Re: [GIT PULL] x86/shstk for 6.4

From: Dave Hansen
Date: Mon May 08 2023 - 18:57:20 EST


On 5/6/23 13:09, Linus Torvalds wrote:
> Now, my reaction here is
>
> - the whole shadow stack notion of "dirty but not writable is a magic
> marker" is *DISGUSTING*. It's wrong.
>
> Whatever Intel designer that came up with that - instead of just
> picking another bit for the *HARDWARE* to check - should be ashamed.
>> Now we have to pick a software bit instead, and play games for
> this. BAD BAD BAD.
>
> I'm assuming this is something where Microsoft went "we already
> don't have that, and we want all the sw bits for sw, so do this". But
> from a design standpoint it's just nasty.

Heh, I won't name names. But, yeah, it was something like that.

> - But if we have to play those games, just *play* them. Do it all
> unconditionally, and make the x86-64 rules be that "dirty but not
> writable" is something we should never have.

There's a wrinkle to enforcing that universally. From the SDM's
"ACCESSED AND DIRTY FLAGS" section:

If software on one logical processor writes to a page while
software on another logical processor concurrently clears the
R/W flag in the paging-structure entry that maps the page,
execution on some processors may result in the entry’s dirty
flag being set.

This behavior is gone on shadow stack CPUs, but it does exist on older
ones. We could theoretically stop being exposed to it by transitioning
all PTE operations that today do:

1. RW => RO (usually more than one)
2. TLB flush

to instead take a trip through Present=0 first:

1. RW => Present=0
2. TLB flush
3. Present=0 => RO

Similar to what we do for doing Dirty=1->0.

We could probably tolerate the cost for some of the users like ksm. But
I can't think of a way to do it without making fork() suffer. fork() of
course modifies the PTE (RW->RO) and flushes the TLB now. But there
would need to be a Present=0 PTE in there somewhere before the TLB flush.

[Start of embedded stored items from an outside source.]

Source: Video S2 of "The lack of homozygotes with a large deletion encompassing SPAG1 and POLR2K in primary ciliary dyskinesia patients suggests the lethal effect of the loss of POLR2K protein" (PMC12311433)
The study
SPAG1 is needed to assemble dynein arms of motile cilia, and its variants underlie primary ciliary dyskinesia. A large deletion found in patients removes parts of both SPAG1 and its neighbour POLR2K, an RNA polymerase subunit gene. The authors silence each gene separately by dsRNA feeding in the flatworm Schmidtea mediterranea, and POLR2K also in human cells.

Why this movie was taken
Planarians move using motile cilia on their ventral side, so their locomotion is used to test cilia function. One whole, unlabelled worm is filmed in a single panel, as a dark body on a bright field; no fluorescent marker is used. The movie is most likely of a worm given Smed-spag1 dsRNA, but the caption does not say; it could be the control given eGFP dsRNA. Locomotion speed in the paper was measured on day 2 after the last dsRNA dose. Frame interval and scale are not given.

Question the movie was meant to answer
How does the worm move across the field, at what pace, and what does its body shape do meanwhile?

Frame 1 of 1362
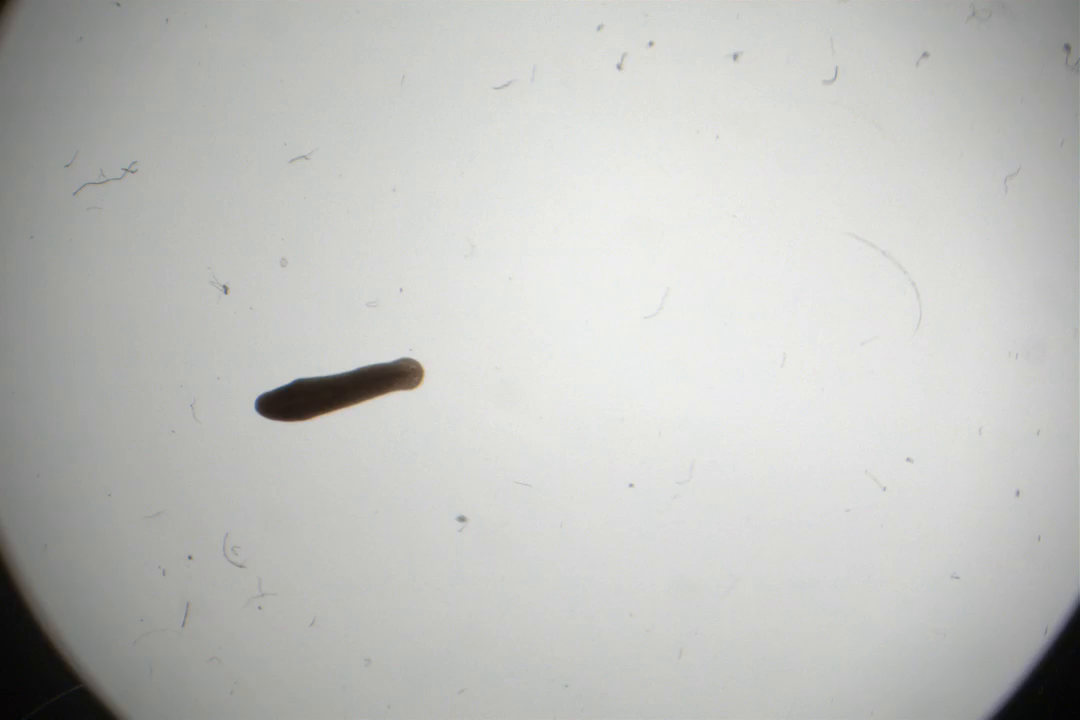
A planarian normally glides because multiciliated cells of its ventral epidermis beat thousands of motile cilia against a layer of secreted mucus, while the body-wall muscle mostly steers and holds the body flat and extended. Each ciliary stroke is powered by dynein arms, which are pre-assembled in the cytoplasm with the help of factors such as SPAG1 before being docked on the axoneme. If SPAG1 is lost, cilia may still form but beat weakly or not at all. In other planarian studies, worms with failing cilia fall back on their muscles and inch along by slow waves of contraction and extension. The experiment therefore reads molecular motor assembly through whole-animal behaviour: smooth, steady travel with a constant outline would point to working cilia, whereas slow progress with rhythmic changes in length and width would point to muscle taking over.

Here the worm is intact and moderately extended, its dense tissue blocking the transmitted light. One end is narrower, with a paler, rounded tip that is probably the head, and the opposite half is thicker. The sides are slightly uneven, with a shoulder where the body widens, which could be local muscle contraction or just a passing posture. One frame cannot show speed, direction or ciliary beating, nor reveal which dsRNA the worm received.

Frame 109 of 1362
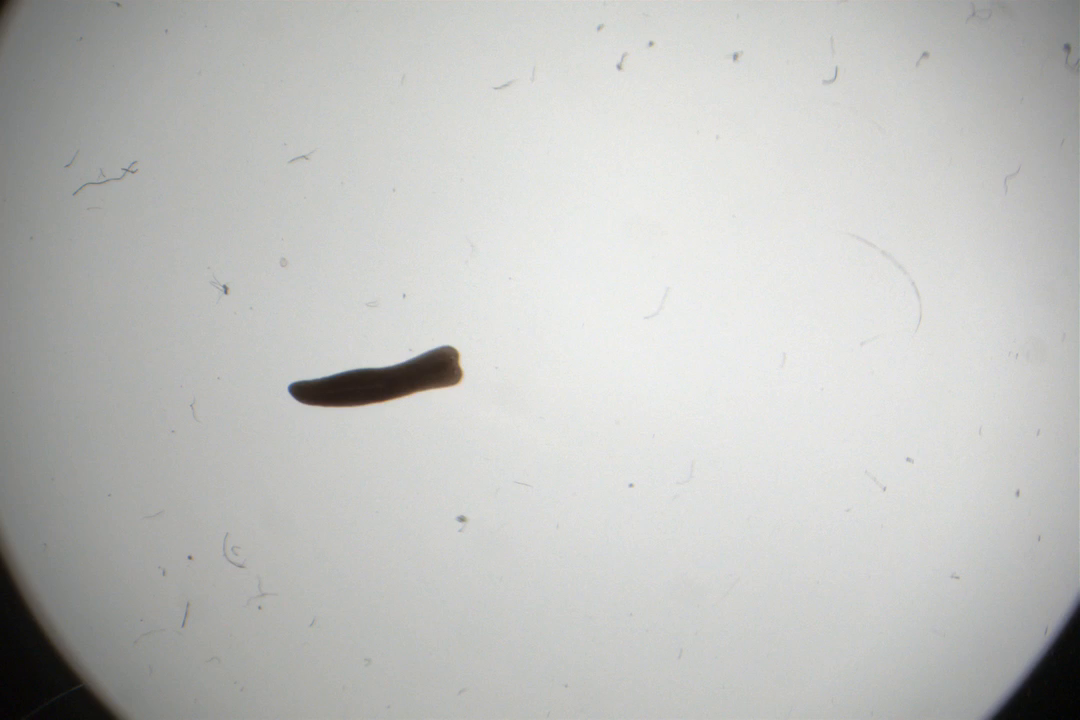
The worm makes one inching cycle, so body-wall muscle is driving much of this movement. It first shortens by about 13%, drawing its thick rear forward while the head broadens, notches and barely advances. The head then narrows to a pale, rounded tip and reaches ahead, stretching the worm about 5% beyond its starting length. During this reach the rear does not simply hold: it slips back by about 3% of a body length, probably pushed by the stretch. The head has now flared again into a blunt, notched end and the rear has started forward, so the next pull is under way. Longitudinal muscle presumably shortens the body, and circular muscle squeezes it thin and long, with alternate ends anchored by mucus and adhesive secretions.

The net gain is only about a fifth of a body length over 108 frames, in the direction of the narrow end, which supports calling it the head. Steady ciliary gliding would move both ends together, and a rear sliding backward argues against strong forward thrust there, so this pattern fits weak ciliary thrust, as expected after SPAG1 loss. Irritated planarians with working cilia can also switch to a muscular gait, scrunching. But the stretch here is about 17% of the longest length, against roughly 44% for scrunching in this species (PMC6894859). One cycle does not establish a rhythm.

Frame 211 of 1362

That fundamentally means there needs to be a second look at the PTEs and
some fault handling for folks that do read-only accesses to the PTEs
during the Present=0 window.

That said, there are some places like:

pte_mksaveddirty()
and
pte_clear_saveddirty()

that are doing _extra_ things on shadow stack systems. That stuff could
be made the common case without functionally breaking any old systems.

So, the rule would be something like:

The *kernel* will never itself create Write=0,Dirty=1 PTEs

That won't prevent the hardware from still being able to do it behind
our backs on older CPUs. But it does avoid a few of the special cases.